Albany Museum of Art director: We’re stronger than the storms
Paula Williams offers a museum update to Kiwanis Club
By David Shivers
ALBANY — The Albany Museum of Art is on the path to recovery following devastating January storms, but it is going to be a long haul, according to the institution’s chief officer.
Paula Williams, the AMA’s executive director, told the Kiwanis Club of Dougherty County Monday that she foresees eight months to a year before the museum is fully operational again following the Jan. 2 and 22 storms that pummeled the building on Gillionville Road. The Jan. 2 winds tore the roof off most of the building.
Williams said she sees “eight months in best-case scenario. I can’t imagine it will be back before a year. Eight months before the builders turn it back over to us, then we have to re-install collections” and exhibits. In the meantime the facility is closed to the public until further notice.
Williams’ own home was damaged in the first storm when a tree fell on it, but she was concerned about the museum.
“I called Darton security and asked them, ‘Can you take a ride over there?’ Because we had trees down, we couldn’t get out of the driveway or down the road,” she said. “I couldn’t get them to answer the phone. I finally got them to answer and they said, ‘You know, it doesn’t look too good over there.’ So I started walking, and one of my neighbors picked us up and took us over there.”
What she found upon arriving at the museum was a building she described as “trashed.” With the roof gone, rain had poured in, flooding the second floor and part of the first. She narrated a video display of photos that showed sections of ceiling lying atop desks, floors, computers and equipment. Several inches of water flooded both the second and first floors.
“Basically, our upstairs offices were completely trashed,” Williams said. And there was, of course, no electricity, which is necessary for humidity control to protect art works from damage.
The one area that escaped harm was the recently remodeled Willson Auditorium. Williams said she got on the phone and called her executive committee and told them “We’ve got a problem.” Within a short time, “They were there, and by noon we had all the artwork into the auditorium. We did have an emergency plan and we (had) talked about it pretty regularly, what are we going to do, where are we going to go?”
The museum’s fine-arts insurance company, AXA Art, responded almost immediately after being contacted. Their team of art handlers and conservationists from Chicago arrived on a flight to Albany at midnight Jan. 3, Williams said.
“We got to work at 7 a.m. the following morning,” she noted. “So we began to triage the collection to see where we were, how bad were the artworks and the acquisitions we had on loan.”
Miraculously, out of 3,000 pieces in AMA’s collection, plus 64 pieces on loan in the main gallery and another 60 pieces on exhibit, nothing was declared a loss.
“We didn’t lose anything,” Williams said. “I don’t know how that happened, but we didn’t lose anything in our collection.”
Some works that were undamaged were sent to the High Museum in Atlanta, which Williams said “graciously loaned space to store some of our artwork until we are able to reclaim it.” Some damaged works were sent to an art conservation center in Charlotte, N.C., for restoration. By Saturday of that week, everything was out of the building, Williams said.
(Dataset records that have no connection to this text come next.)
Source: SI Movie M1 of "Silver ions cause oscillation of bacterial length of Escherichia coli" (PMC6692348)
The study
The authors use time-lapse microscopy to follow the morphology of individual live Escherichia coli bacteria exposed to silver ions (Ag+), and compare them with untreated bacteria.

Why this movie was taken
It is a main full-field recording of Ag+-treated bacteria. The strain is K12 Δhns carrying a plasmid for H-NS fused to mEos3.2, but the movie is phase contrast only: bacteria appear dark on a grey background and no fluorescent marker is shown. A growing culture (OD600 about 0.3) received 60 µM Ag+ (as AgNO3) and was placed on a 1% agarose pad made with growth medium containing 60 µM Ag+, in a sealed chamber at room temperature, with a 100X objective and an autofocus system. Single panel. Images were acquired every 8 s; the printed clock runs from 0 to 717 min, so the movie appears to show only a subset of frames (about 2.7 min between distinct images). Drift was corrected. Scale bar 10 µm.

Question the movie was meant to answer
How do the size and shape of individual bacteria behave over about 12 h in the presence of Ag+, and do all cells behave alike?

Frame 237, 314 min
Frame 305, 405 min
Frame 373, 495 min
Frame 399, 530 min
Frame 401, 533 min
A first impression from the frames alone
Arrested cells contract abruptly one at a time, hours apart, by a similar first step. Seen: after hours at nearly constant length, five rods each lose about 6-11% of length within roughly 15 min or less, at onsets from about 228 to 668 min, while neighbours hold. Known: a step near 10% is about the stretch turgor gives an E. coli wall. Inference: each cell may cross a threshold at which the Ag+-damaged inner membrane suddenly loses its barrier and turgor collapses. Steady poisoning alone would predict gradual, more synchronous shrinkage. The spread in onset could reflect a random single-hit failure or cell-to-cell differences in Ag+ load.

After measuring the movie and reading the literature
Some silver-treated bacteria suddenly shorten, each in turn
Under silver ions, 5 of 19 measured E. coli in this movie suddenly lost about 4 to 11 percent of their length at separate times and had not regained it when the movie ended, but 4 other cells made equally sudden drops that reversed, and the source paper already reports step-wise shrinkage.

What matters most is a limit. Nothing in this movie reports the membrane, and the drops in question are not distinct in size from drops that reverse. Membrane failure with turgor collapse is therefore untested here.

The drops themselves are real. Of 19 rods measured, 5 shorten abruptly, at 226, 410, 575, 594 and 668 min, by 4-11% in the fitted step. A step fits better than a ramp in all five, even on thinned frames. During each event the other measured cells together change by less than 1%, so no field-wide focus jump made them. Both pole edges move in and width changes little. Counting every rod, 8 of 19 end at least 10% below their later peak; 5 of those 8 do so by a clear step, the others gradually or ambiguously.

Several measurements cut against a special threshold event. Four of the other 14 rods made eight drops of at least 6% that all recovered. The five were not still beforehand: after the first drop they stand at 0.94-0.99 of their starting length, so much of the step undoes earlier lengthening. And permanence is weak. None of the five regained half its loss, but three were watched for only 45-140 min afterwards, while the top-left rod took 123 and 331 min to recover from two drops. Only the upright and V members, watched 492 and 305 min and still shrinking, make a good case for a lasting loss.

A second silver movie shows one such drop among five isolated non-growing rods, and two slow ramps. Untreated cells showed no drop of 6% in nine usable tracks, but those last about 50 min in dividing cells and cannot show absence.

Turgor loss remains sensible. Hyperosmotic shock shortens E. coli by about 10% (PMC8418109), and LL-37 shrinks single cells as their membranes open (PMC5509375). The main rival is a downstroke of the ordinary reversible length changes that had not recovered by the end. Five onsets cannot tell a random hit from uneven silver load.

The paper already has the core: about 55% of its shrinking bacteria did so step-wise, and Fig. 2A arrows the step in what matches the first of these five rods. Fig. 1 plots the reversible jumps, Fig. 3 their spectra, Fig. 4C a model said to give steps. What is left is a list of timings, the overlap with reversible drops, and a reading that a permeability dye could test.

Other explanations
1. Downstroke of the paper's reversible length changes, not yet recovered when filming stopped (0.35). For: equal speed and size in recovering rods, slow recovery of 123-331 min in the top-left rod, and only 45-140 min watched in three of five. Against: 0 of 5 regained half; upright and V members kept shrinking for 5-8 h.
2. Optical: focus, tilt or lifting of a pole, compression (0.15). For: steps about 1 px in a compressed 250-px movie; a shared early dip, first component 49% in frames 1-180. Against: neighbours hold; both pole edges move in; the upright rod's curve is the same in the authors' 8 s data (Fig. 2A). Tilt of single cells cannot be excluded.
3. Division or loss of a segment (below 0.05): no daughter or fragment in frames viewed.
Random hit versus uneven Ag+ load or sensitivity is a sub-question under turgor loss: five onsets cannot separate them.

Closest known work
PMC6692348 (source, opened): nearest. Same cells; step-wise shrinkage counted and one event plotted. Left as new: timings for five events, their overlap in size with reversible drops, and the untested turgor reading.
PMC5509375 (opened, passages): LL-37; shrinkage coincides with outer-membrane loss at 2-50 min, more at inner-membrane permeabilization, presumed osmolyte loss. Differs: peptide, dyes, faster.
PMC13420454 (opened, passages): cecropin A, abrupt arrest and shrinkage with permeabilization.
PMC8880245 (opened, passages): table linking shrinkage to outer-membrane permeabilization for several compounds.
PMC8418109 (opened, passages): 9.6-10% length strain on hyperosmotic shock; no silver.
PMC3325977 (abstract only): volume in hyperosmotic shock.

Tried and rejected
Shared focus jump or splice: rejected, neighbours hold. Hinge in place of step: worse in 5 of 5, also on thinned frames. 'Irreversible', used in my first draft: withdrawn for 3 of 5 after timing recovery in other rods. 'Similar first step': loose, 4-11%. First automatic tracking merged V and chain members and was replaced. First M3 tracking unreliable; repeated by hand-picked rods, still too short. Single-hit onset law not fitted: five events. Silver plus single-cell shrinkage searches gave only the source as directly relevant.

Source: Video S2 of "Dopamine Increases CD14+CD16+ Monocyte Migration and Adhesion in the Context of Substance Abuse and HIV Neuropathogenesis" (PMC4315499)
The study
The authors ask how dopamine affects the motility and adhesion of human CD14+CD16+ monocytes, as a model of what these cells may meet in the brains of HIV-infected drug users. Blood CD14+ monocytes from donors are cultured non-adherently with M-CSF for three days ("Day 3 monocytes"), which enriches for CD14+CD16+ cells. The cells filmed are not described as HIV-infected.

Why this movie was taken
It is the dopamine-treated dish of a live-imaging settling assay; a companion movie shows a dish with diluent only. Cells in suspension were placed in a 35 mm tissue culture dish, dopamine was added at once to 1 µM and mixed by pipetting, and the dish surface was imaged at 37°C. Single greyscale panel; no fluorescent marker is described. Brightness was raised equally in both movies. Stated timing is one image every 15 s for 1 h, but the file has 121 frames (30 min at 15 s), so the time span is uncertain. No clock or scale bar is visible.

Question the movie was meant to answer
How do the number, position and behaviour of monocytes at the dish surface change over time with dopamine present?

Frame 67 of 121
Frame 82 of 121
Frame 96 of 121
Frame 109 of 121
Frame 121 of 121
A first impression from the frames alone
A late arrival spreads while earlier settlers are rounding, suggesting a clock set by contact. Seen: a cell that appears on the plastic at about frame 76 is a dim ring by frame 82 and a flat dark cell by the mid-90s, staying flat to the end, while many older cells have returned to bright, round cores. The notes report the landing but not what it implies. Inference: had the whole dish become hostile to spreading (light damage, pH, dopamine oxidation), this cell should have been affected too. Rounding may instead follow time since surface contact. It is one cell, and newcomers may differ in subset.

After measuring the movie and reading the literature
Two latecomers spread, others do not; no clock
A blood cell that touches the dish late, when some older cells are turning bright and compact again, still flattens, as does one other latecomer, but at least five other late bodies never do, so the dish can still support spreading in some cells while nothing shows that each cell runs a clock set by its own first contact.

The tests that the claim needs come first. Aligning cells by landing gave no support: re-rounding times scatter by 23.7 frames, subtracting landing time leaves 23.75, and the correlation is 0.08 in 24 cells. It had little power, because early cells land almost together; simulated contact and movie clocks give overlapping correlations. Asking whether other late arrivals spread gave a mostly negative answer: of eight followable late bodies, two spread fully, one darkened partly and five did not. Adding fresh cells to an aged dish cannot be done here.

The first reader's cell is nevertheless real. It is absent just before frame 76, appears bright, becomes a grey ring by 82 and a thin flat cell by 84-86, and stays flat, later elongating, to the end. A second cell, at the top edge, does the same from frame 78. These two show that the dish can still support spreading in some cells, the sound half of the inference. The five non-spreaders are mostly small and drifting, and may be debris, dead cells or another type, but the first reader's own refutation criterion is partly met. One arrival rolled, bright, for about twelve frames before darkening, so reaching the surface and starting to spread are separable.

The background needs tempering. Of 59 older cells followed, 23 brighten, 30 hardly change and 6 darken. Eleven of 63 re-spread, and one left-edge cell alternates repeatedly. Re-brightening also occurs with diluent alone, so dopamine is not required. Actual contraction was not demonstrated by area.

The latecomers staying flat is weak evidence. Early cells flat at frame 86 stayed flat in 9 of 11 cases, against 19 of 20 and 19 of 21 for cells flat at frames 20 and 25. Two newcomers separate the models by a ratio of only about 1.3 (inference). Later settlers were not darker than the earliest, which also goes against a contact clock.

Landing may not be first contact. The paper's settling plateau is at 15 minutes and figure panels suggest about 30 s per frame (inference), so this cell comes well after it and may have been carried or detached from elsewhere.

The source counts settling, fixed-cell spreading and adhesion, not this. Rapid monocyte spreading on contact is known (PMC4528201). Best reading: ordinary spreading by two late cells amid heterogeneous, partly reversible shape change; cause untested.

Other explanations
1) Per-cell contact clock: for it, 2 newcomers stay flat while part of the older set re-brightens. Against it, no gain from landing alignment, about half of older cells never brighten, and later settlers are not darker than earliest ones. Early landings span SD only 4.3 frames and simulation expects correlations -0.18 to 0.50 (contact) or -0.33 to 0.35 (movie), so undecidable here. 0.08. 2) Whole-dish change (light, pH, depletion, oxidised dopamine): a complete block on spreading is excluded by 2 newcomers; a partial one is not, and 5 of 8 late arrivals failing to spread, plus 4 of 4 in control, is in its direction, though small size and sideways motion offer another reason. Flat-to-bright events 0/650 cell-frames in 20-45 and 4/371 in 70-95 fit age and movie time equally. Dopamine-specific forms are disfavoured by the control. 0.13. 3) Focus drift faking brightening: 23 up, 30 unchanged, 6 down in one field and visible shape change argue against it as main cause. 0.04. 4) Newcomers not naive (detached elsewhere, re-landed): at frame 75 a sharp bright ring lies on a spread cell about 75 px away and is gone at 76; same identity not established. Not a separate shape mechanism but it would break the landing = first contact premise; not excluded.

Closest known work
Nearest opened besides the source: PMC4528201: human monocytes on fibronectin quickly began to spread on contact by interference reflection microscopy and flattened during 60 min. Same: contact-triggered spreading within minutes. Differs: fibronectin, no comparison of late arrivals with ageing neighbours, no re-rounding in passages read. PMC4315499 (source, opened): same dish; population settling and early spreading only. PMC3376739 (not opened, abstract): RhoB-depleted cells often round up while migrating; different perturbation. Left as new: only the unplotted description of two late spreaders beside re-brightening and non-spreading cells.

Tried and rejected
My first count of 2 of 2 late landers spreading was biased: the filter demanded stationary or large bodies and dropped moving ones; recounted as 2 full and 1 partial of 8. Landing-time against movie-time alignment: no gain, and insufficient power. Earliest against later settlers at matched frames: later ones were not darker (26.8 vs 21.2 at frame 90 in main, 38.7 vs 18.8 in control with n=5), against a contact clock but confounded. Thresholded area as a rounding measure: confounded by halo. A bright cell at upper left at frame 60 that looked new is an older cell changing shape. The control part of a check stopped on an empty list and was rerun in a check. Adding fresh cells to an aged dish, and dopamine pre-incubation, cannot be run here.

Files and records that could be saved after drying out were taken to the Thronateeska Heritage Institute’s Archives Center, which is digitizing and storing the documents.
“Most of these files will not have to come back into the building,” said Williams said. “We won’t have to store them.”
While Williams described the insurance coverage as “great,” it will only replace things exactly as they were.
“If we change our roof in any way, that becomes our expense,” she said. “Some of our collections are going to be pretty hard to put back just as they were. That’s where we’re going to have to fill a gap.”
Williams noted the interactive children’s gallery “is one of the things that will be hardest to put back together again.”
While the museum’s immediate future may appear bleak, Williams said there are silver linings. An old donated painting the museum had not been able to afford to send out for conservation will now be restored.
“It looks like we’re down and out, but it’s given us an opportunity to do some outreach,” Williams said.
Off-site activities are still under way, such as a commercial art exhibition downtown and the “Lift Every Voice” concert, a collaborative effort with the Albany Civil Rights Institute on Thursday that was moved to ASU West (formerly Darton College).
“We’re still there, we will be back. We’re stronger than the storms,” Williams concluded.